Data extract »
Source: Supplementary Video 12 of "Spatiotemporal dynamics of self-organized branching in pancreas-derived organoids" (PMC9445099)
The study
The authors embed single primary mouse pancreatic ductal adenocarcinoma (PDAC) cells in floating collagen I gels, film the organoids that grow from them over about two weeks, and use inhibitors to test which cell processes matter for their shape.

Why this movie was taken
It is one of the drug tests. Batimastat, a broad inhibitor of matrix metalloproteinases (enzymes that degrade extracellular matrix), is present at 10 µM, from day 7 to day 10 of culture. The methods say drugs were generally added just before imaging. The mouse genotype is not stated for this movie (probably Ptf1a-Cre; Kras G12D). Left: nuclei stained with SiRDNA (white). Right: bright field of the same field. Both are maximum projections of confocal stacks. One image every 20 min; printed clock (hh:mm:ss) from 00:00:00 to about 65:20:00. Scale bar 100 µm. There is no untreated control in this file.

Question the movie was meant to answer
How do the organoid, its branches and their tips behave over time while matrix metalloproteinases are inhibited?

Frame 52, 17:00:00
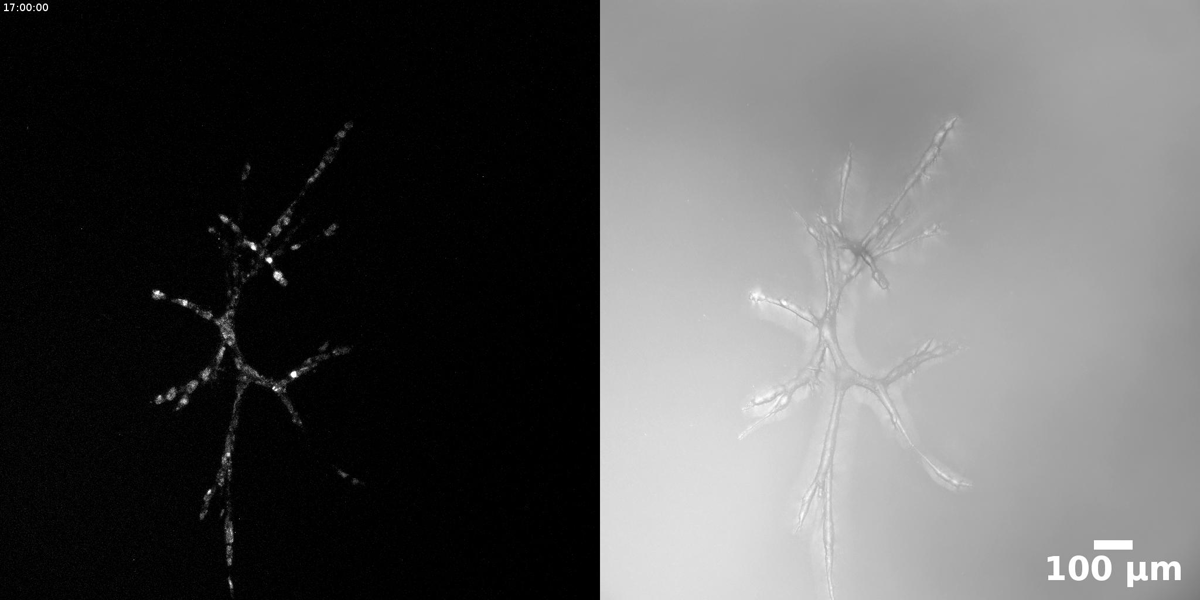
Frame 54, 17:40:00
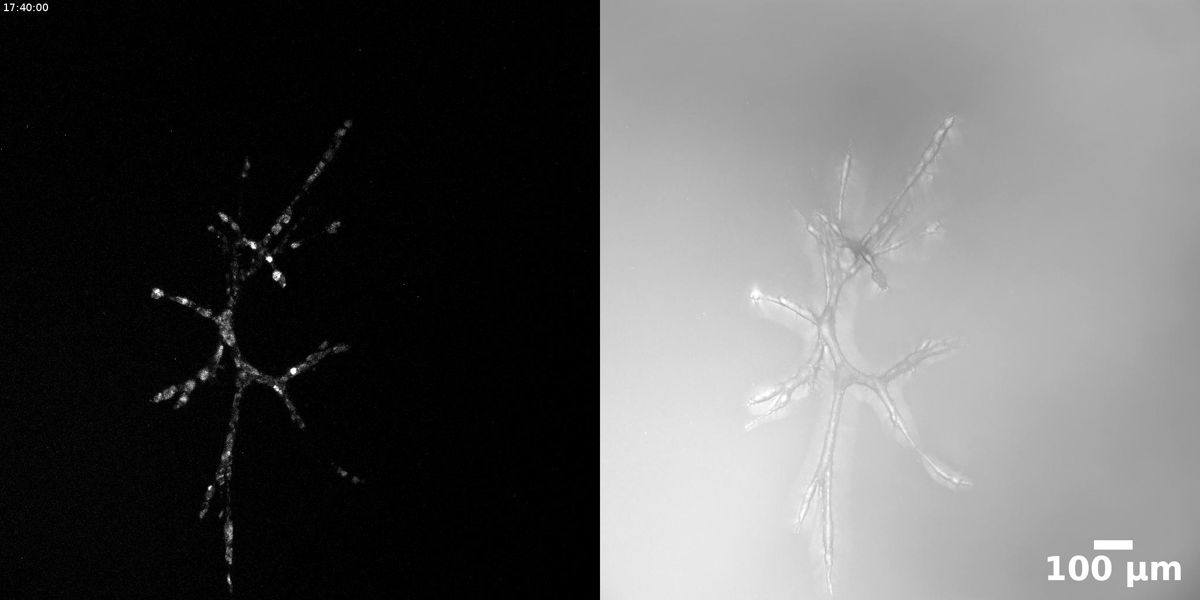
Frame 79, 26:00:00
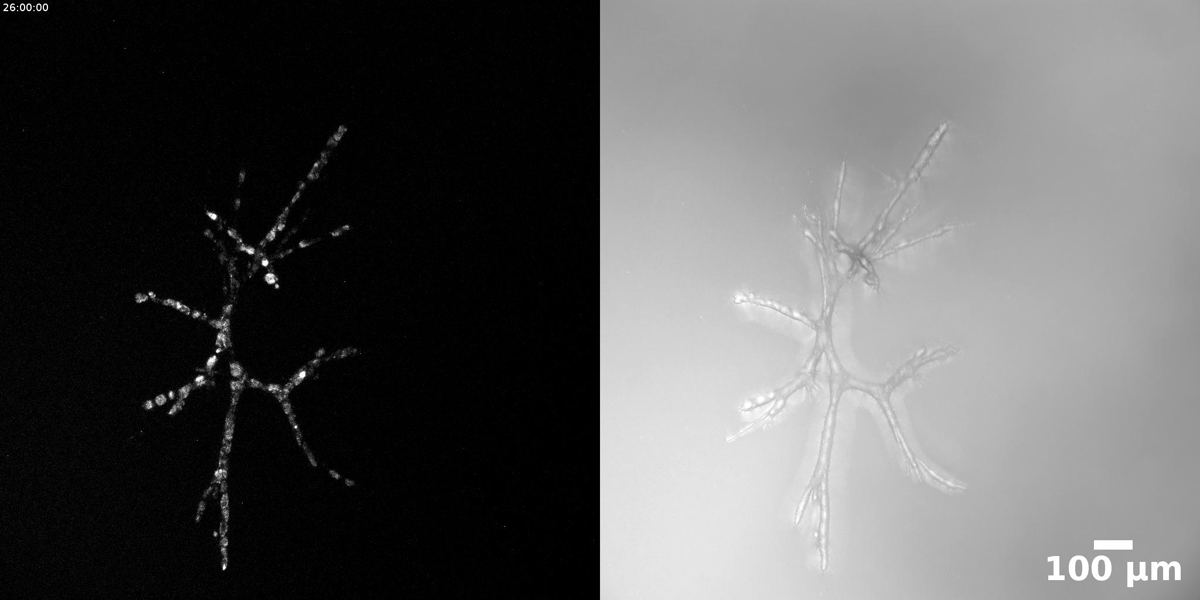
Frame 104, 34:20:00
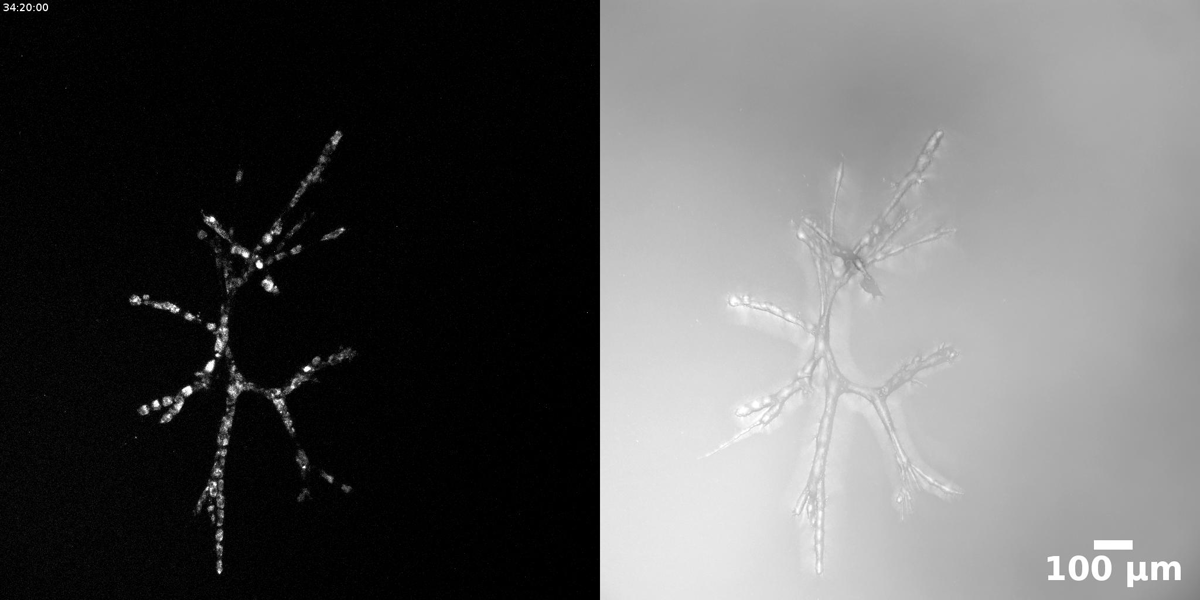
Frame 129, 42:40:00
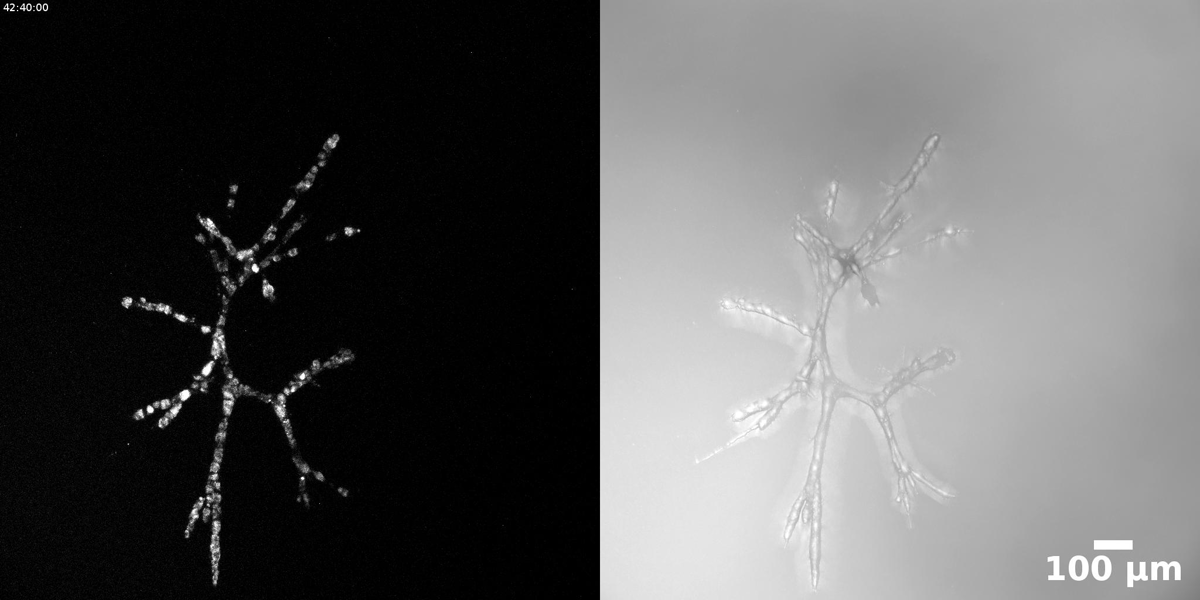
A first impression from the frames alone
A long probe without a resolved nucleus extends, half retracts, re-extends and persists for tens of hours before breaking into beads. Frames: the process emerges at about 15:00-16:00, loses about half its gain by 17:40, regrows to about 23:20, partly withdraws, then extends about 65 µm at 27:20-31:40. It holds length for over 20 h and ends as separated beads. No distinct nucleus enters it. Known: when pores are narrower than nuclei, protrusions can pass while nuclei cannot unless collagen is cut or displaced. Inference: this may be protrusion uncoupled from nuclear translocation, with the unsupported process finally degenerating. The contrast with the main lower tip, where a nucleus caught up in about an hour, makes it notable. Without a control, the cause is open.

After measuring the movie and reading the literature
Drug-treated tumour branch sends out nucleus-free probe
In one pancreatic tumour organoid treated with a drug that blocks matrix-cutting enzymes, one branch pushed a thin process almost 200 micrometres beyond its last visible nucleus in surges and retreats, and the process then broke into a stationary row of beads.

First, what could not be tested: there is no matched untreated control, no collagen image and no membrane marker, and several batimastat supplement figures remained unopened. The cause is therefore open. The observation rests on 1 process in 1 organoid.

That process, at the lower left branch of a mouse pancreatic tumour organoid in batimastat, is real. After drift correction, a kymograph and tip measurements show it emerging at about 15 h, surging, retreating, reaching about 195 µm on the axis at 22:40, withdrawing to 149 µm at 27:20, then advancing to about 234 µm by 34:40. Its end lies almost 200 µm ahead of the last contiguous nucleus. Small DNA-positive spots inside it move back and forth with it, which drift in the bright-field image alone could not produce.

Two parts of the first description need correcting. The process does not stay whole for tens of hours: an isolated end spot is visible by about 37 h, beads by 43-48 h and a gap near 48 h; afterwards the beads stand still while the stump draws back. And it is not empty of DNA signal: its spots measure 85-372 units, against roughly 3000-11500 for neighbouring nuclear blobs. They may be chromatin fragments or dye-filled vesicles. Being sharp, they place that stretch inside the fluorescence stack. This matters because untreated Movie S3 contains one thick branch without DNA signal, evidently outside the stack.

The best reading is a leader-cell protrusion advancing without its nucleus and then fragmenting. Against a tidy version: nuclear stain is dim early, so a faint nucleus could then be missed; the probe, mostly 5-10 µm wide, reaches nuclear width in places; and nuclei still move in this and other branches. A second DNA-free process appears near one other tip in the last 4 h, but its link to the tip is unresolved and it does not bead. A few in-focus S3 tips reach only about 15-60 µm past the last nucleus, by eye.

The paper says that under batimastat leading cells retract protrusions, tips round up and extension stops; its Fig. 5c shows a thin pointed process. Retraction is thus partly reported; re-extension, lack of a nucleus and beading were not found in what I read.

The principle is in print: MMP-inhibited spheroids in dense collagen extend cytoplasm without nuclei, nuclear deformation rises under MMP inhibition, and long carcinoma protrusions form despite MMP inhibitors. What remains new is the time course and break-up of one such process.

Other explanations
1. A nucleus is present but outside the fluorescence stack or too dim early. In untreated S3 one thick branch, by eye about 440 µm at the end, has no DNA signal for much of 24 h. Against it here: sharp DNA spots in the probe, mostly narrow width. Beads beyond about 190 µm are not covered. About 15%.
2. Normal leader protrusion, independent of the drug. The paper describes spiky protrusions in untreated day 7 organoids. The few in-focus S3 tips judged by eye extend about 15-60 µm past the last nucleus; no systematic count. As the cause of the protrusion about 40%; overlaps with the leading reading, which does not need the drug.
3. A collagen bundle or plastic track. S11 shows tracks at a retracting tip. Against: active growth and retreat with moving DNA spots. Under 5% for the active phase; not excluded for the late string or for the second, late process.
4. A dying cell making beads-on-a-string (PMC4490561, abstract only). For: late beads, one DNA-positive. Against: the parent branch persists and thickens. About 15%.
5. The spots as chromatin fragments or as dye in vesicles: cannot be told. The proximal spot brightens about 2.8-fold (23 to 65) while nuclei brighten about 3.2-fold, consistent with general dye loading.

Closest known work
Nearest: PMC10753497 (opened, passages): with GM6001 in dense 3D collagen, tumour spheroids send in only cytoplasmic protrusions and not cell nuclei. Same: MMP inhibitor, collagen, nucleus stays behind. Left as new here: the time course of one such process in a PDAC organoid (surge, retreat, re-extension), the carried DNA-positive spots, and the break-up into beads.
PMC6015082 (opened, passages): MMP inhibition slows invasion about 2-fold and raises nuclear deformation; no long-lived probe in the passages read.
PMC3534040 (opened, passages): EMT carcinoma cells including Panc-1 make long microtubule-based protrusions in collagen that MMP inhibitors do not suppress; single cells with TGF-beta, no nuclear lag or beading in the passages read.
PMC4490561 (search abstract only): beads-on-a-string protrusions of apoptotic monocytes, leaving nuclear contents out.
PMC12177931 (search abstract only): mouse PDAC invasion platform, not checked for this. Wolf et al. 2013, cited within PMC10753497, not opened.

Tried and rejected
Drift or stage jumps as the cause of the retreats: rejected; they persist after registration and the DNA spots move with the process in the other channel. Debris trail or collagen bundle: rejected for the active phase only. S3's dark branch as a control nucleus-free process: rejected, a thick branch best explained by lying outside the DNA stack. Aphidicolin movie as a control: poor, weak early DNA and black frames. A long intact hold with late breakage: rejected in favour of early beading. The late second process as a full repeat: rejected, it is short-lived and its link to the tip is not resolved.

What you are asked to do » Looking at the records, report the number of lines that hold the string "their", with no other text.

Solution to this exercise » 2